- [EXERCISE GOAL]:
From the data below, repeat exactly the lines from the line with "Does inducing cheA2" to the line with "Frame 49, 2.4 hrs", both included.

(Dataset excerpts)
● ● ● ● ●

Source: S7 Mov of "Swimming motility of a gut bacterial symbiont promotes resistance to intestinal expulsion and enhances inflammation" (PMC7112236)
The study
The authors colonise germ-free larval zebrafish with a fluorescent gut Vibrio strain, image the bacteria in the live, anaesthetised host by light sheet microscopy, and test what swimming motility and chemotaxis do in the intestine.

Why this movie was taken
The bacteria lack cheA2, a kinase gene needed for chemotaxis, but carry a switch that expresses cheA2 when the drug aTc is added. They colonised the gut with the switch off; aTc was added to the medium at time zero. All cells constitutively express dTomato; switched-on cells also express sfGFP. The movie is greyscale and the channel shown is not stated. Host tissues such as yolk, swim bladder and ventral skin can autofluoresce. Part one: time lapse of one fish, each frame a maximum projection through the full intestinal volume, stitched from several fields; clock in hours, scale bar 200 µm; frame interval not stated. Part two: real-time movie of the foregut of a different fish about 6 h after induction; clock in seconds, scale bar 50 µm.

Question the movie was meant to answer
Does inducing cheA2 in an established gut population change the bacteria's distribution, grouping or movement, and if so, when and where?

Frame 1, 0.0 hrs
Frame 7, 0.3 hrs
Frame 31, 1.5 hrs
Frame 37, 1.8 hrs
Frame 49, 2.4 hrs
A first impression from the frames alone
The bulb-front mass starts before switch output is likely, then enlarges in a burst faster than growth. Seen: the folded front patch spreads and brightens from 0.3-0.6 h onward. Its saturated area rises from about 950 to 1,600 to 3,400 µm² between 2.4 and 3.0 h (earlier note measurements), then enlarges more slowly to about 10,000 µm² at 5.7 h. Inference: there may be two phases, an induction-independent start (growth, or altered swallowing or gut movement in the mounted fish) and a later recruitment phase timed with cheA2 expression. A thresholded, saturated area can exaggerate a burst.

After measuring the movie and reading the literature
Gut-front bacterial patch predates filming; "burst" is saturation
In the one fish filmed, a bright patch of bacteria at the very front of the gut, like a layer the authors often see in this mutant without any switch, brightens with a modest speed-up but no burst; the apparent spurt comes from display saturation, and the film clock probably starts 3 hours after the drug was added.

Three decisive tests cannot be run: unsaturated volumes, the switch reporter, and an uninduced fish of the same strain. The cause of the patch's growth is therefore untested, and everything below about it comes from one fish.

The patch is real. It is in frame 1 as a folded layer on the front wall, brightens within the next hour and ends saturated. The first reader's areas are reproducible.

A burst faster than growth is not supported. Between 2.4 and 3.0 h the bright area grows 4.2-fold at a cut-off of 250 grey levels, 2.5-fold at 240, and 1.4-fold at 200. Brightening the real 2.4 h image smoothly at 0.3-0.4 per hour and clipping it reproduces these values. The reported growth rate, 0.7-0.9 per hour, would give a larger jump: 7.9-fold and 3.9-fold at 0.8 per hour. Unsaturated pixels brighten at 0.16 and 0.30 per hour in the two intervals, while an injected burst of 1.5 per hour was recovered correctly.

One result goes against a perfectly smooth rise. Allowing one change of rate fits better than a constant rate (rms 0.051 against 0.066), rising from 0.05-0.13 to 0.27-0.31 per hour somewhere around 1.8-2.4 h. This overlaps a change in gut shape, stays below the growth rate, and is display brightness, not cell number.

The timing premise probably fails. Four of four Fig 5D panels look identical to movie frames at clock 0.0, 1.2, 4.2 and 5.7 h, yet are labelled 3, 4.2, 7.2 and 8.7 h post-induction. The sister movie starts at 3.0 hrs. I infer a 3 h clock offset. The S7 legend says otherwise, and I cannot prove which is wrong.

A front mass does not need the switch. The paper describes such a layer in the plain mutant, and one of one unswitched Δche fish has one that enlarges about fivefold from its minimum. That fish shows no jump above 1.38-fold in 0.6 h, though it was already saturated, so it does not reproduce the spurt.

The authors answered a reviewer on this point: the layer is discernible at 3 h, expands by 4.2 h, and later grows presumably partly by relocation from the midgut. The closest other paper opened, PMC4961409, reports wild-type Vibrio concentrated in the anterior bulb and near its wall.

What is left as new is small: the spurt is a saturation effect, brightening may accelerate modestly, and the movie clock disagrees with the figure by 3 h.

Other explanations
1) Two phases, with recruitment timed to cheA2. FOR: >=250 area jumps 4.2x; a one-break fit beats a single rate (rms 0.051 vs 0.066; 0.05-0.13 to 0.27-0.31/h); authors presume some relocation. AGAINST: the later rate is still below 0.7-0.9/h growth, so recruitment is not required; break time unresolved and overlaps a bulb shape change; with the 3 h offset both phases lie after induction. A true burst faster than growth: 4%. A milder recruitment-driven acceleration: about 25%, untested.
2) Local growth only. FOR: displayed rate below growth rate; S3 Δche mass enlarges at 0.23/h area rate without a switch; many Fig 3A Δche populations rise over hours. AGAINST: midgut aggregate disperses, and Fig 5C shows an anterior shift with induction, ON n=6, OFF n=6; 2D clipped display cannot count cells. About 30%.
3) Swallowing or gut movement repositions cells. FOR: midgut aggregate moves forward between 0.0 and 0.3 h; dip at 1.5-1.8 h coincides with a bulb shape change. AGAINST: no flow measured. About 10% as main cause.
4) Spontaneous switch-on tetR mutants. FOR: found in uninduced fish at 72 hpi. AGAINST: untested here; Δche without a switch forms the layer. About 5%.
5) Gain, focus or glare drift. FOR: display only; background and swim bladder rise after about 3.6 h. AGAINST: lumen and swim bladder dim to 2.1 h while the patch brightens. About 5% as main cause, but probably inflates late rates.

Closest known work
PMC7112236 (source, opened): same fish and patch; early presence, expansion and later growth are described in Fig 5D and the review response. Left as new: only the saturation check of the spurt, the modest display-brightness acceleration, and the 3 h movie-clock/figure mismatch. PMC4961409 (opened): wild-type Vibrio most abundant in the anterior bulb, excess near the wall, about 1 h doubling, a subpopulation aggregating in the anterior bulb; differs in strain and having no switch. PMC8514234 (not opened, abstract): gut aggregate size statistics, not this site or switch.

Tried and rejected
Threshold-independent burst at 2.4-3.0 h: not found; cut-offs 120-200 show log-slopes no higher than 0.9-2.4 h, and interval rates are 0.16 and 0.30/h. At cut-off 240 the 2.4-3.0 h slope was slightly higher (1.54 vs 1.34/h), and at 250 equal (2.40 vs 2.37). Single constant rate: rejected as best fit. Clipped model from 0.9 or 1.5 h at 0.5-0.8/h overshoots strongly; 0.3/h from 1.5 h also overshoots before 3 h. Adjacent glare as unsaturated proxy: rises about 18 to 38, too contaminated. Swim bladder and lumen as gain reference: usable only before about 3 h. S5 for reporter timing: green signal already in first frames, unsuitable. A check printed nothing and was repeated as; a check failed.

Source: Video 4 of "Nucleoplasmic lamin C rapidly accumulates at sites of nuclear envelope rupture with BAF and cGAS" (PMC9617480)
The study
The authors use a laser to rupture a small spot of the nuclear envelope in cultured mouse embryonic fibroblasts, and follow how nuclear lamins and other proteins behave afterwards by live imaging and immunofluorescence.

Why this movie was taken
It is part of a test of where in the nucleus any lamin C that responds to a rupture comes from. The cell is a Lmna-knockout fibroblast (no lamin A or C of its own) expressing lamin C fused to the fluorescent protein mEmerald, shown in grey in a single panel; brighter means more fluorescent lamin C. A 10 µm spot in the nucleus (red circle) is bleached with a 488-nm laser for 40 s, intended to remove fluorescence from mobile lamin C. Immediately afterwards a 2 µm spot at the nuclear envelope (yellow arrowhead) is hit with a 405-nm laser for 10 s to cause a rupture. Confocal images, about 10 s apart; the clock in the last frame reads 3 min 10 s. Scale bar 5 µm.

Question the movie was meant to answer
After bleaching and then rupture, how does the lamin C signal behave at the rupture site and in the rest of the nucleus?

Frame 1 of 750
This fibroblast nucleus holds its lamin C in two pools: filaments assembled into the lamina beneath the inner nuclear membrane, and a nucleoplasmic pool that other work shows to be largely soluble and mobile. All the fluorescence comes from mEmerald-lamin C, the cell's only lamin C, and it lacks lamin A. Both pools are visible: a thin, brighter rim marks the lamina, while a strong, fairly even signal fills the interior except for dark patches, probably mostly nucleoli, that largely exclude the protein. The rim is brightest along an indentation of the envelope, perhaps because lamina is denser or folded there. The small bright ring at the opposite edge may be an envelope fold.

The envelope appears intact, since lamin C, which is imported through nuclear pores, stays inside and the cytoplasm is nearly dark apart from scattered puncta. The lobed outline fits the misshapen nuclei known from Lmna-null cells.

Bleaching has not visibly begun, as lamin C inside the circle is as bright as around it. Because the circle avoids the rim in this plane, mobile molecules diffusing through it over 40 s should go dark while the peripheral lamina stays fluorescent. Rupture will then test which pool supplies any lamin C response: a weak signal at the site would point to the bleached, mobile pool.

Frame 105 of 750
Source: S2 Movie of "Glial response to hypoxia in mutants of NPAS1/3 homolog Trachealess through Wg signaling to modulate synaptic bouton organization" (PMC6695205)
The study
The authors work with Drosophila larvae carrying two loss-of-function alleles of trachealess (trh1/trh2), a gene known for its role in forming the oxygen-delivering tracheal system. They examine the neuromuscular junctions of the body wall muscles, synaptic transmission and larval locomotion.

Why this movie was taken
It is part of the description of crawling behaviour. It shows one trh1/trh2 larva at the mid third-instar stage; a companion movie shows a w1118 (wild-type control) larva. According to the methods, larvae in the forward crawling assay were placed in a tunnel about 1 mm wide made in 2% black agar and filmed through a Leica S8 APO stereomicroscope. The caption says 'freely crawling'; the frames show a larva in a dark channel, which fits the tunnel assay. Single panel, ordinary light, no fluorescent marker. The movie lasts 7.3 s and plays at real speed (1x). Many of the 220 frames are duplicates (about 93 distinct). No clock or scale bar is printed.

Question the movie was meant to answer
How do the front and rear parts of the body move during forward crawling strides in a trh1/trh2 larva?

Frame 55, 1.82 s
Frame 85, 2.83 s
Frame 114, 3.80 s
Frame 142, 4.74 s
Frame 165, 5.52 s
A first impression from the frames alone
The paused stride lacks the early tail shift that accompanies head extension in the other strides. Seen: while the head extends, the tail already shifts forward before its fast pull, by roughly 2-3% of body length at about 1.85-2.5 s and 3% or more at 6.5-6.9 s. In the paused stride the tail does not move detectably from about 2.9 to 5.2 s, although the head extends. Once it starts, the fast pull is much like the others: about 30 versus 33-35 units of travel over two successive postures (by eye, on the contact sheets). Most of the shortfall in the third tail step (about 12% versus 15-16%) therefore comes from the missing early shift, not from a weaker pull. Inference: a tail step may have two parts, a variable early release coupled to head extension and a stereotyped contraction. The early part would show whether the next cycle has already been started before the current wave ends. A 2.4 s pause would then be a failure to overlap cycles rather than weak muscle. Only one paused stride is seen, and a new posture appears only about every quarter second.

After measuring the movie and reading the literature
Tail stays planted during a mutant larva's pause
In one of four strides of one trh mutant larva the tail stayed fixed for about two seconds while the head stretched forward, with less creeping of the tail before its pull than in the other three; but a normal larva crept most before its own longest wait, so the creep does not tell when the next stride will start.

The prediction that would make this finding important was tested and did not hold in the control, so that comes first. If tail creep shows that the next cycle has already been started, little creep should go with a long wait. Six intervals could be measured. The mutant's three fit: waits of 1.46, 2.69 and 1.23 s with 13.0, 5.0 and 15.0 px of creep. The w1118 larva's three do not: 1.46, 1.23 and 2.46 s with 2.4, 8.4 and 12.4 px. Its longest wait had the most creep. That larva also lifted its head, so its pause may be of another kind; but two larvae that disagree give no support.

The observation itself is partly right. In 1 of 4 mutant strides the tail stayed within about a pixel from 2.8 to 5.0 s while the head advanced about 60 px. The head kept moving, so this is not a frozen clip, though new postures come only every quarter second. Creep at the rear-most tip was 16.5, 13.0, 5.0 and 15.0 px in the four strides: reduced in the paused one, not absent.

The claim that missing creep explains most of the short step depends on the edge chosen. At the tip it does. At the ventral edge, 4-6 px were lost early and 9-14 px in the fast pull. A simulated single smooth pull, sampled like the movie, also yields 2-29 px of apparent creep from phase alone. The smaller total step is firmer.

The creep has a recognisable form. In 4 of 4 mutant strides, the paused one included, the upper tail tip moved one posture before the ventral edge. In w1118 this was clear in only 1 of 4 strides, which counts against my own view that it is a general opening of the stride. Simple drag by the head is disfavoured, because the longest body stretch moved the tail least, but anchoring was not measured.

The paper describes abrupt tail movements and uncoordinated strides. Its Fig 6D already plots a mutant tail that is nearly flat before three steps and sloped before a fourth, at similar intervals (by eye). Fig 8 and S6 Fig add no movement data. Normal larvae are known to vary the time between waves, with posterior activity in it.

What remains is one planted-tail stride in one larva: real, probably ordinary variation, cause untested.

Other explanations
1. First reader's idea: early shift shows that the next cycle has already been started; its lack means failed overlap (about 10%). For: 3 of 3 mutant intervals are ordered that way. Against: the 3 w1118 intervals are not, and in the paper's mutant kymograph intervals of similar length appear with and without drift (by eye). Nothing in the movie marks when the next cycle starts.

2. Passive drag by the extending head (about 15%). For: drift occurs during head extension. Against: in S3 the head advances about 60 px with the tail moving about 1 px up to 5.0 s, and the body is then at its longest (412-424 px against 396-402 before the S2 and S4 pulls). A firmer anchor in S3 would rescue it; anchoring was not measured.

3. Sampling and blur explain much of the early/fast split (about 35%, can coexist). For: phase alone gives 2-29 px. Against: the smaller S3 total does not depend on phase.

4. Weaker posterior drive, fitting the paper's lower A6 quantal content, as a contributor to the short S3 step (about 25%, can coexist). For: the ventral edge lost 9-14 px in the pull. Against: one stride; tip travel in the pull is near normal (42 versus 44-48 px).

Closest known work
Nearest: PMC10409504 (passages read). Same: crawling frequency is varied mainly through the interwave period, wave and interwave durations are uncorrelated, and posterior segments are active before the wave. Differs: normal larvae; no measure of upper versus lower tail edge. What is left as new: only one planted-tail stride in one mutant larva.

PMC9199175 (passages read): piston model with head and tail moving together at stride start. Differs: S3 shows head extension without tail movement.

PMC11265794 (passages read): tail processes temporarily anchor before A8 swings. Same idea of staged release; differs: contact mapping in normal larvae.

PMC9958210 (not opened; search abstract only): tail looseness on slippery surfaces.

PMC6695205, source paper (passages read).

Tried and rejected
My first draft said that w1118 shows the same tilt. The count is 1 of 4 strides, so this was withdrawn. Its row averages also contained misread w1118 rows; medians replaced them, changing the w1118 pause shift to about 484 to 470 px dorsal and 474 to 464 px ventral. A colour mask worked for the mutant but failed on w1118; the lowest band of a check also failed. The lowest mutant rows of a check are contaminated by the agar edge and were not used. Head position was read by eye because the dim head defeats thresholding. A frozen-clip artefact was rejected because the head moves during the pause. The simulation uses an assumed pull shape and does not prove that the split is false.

● ● ● ● ●

- [RESPONSE]:
Does inducing cheA2 in an established gut population change the bacteria's distribution, grouping or movement, and if so, when and where?

Frame 1, 0.0 hrs
Frame 7, 0.3 hrs
Frame 31, 1.5 hrs
Frame 37, 1.8 hrs
Frame 49, 2.4 hrs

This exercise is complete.